**ASSIGNED TASK:** Go through the data from its first line and retype each line, stopping once the line containing "Why this movie was taken" has been retyped.

**THE DATA:**
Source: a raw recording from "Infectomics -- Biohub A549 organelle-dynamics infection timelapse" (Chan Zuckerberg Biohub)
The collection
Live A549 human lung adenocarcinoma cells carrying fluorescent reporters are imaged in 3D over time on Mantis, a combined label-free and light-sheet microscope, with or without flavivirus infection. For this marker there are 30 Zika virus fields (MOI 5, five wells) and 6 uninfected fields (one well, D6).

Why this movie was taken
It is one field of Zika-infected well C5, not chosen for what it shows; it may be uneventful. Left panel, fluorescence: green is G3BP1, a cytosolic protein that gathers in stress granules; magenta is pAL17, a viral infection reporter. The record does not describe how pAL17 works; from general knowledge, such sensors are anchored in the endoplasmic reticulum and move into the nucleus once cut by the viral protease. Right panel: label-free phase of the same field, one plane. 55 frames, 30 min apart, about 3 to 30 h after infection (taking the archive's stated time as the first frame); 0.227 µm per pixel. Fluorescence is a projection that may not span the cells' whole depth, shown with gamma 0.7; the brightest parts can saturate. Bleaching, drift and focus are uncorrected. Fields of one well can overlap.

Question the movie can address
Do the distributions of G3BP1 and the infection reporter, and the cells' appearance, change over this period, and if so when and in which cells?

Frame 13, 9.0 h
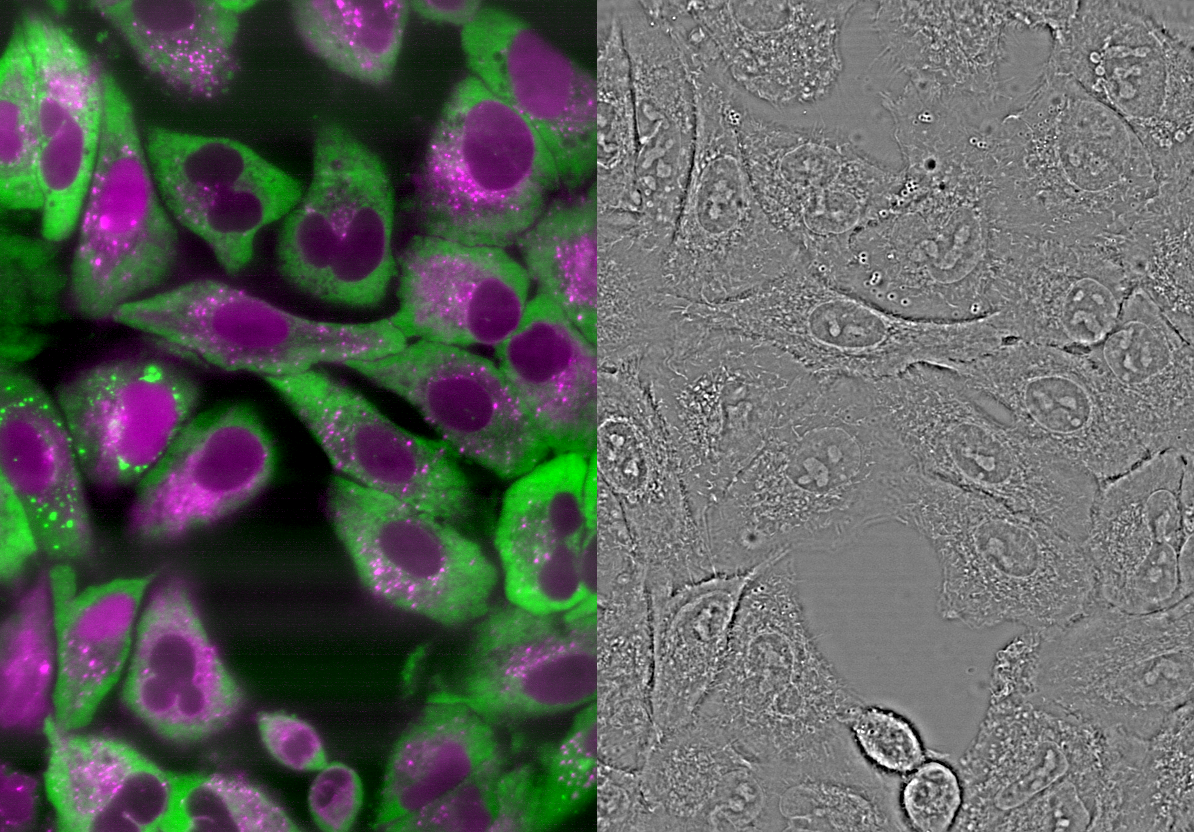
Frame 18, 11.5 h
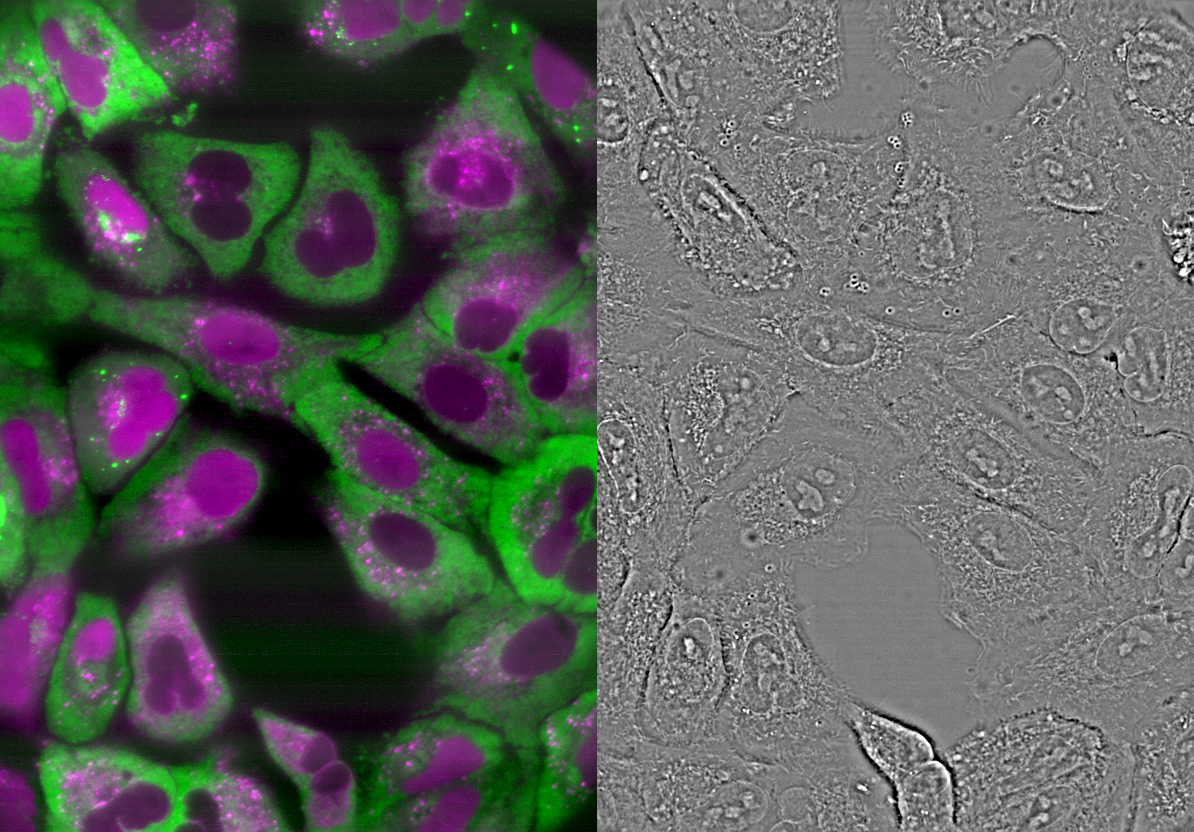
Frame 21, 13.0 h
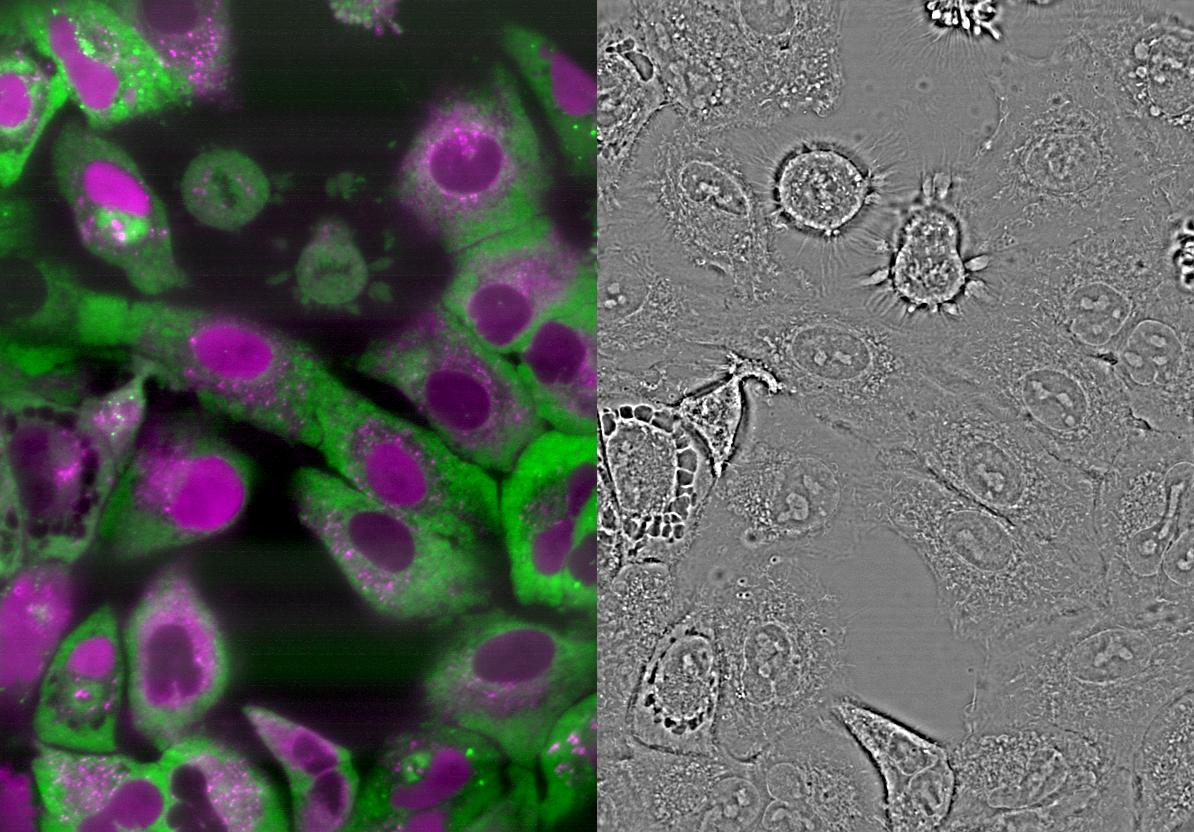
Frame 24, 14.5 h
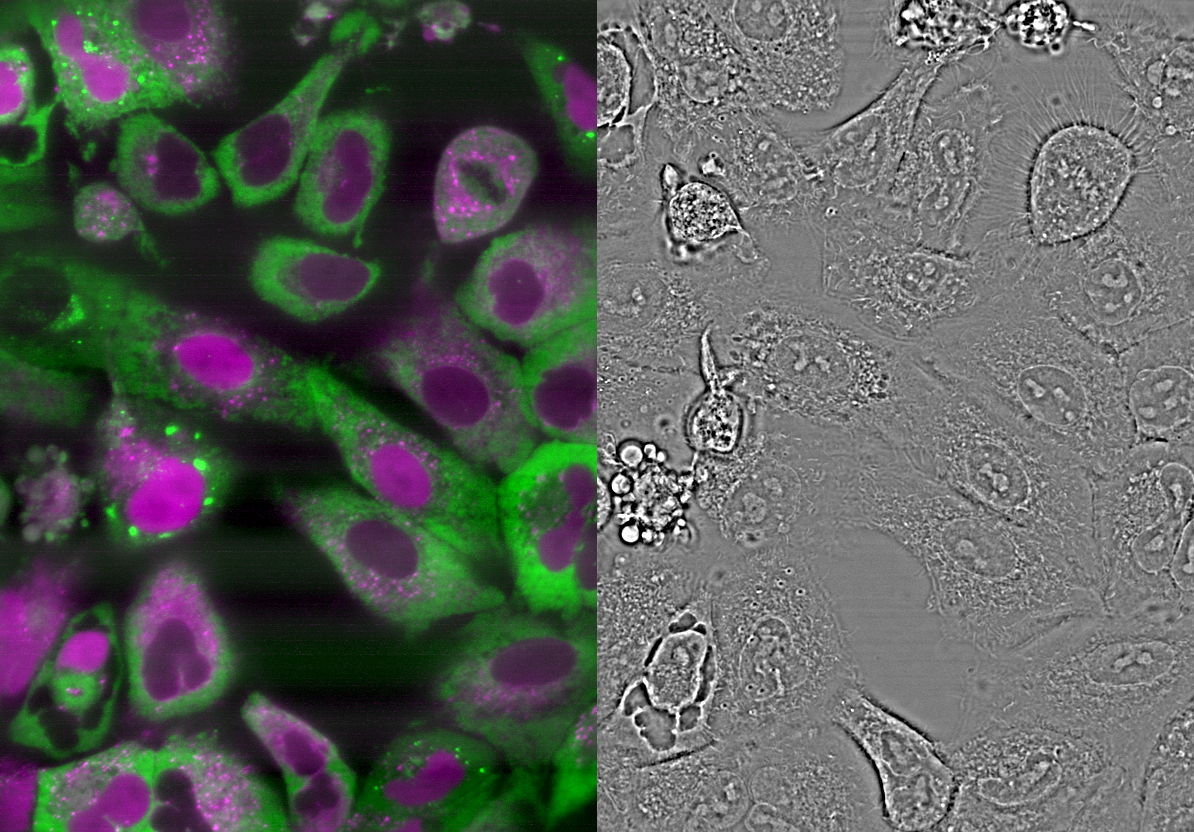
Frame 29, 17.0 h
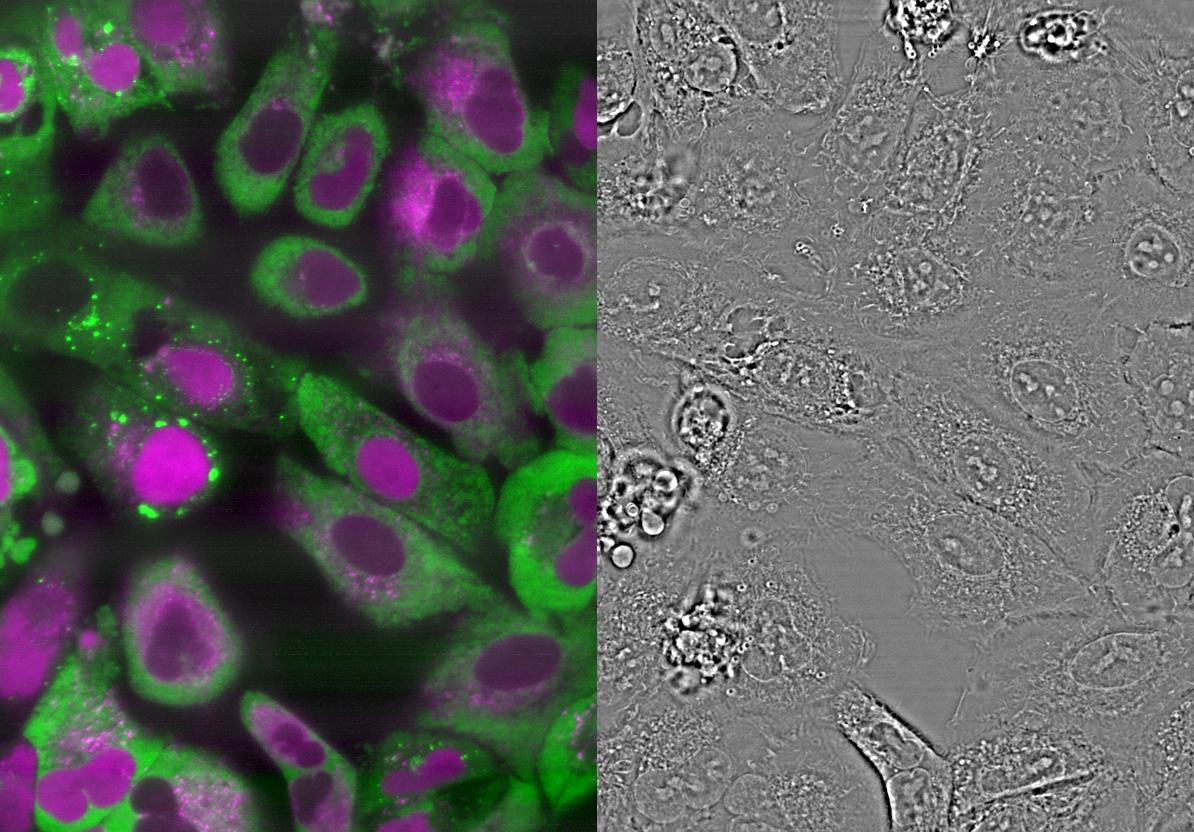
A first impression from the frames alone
G3BP1 condensation appears to travel cell to cell across the left and central part of the field. Seen: onset is roughly ordered by neighbourhood. The left-edge cell and the pair's left member condense at 8.5 h, the upper-left cell at 11.0 h, the pair's right member and the pAL17-poor left-side cell at 14.0 h. The cell left of centre follows at about 16-16.5 h, the elongated cell right of centre at 17.5 h, the small cell above centre at 18.5 h, and its vacuolated sister by about 20.5 h. Several right-side cells never condense. The notes call the field asynchronous but do not test spatial order. Inference: a local signal such as interferon priming of PKR, material from dying neighbours, junctional coupling or locally shared virus dose could advance onset in neighbours. Counter-evidence: isolated foci at the right edge at 7 h, the top edge at 9.5-10 h and lower right by 13 h, and few cells overall.

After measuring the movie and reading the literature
No sign stress granules spread cell to cell
In Zika-infected lung cells, stress-granule-like spots appear at different times in different cells; in 50 such cells we found no sign that they pass between neighbours, and they were likelier in cells whose own infection signal had already risen.

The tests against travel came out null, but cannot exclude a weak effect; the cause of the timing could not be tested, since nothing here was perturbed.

**RESPONSE FOR THIS EXERCISE:**
Source: a raw recording from "Infectomics -- Biohub A549 organelle-dynamics infection timelapse" (Chan Zuckerberg Biohub)
The collection
Live A549 human lung adenocarcinoma cells carrying fluorescent reporters are imaged in 3D over time on Mantis, a combined label-free and light-sheet microscope, with or without flavivirus infection. For this marker there are 30 Zika virus fields (MOI 5, five wells) and 6 uninfected fields (one well, D6).

Why this movie was taken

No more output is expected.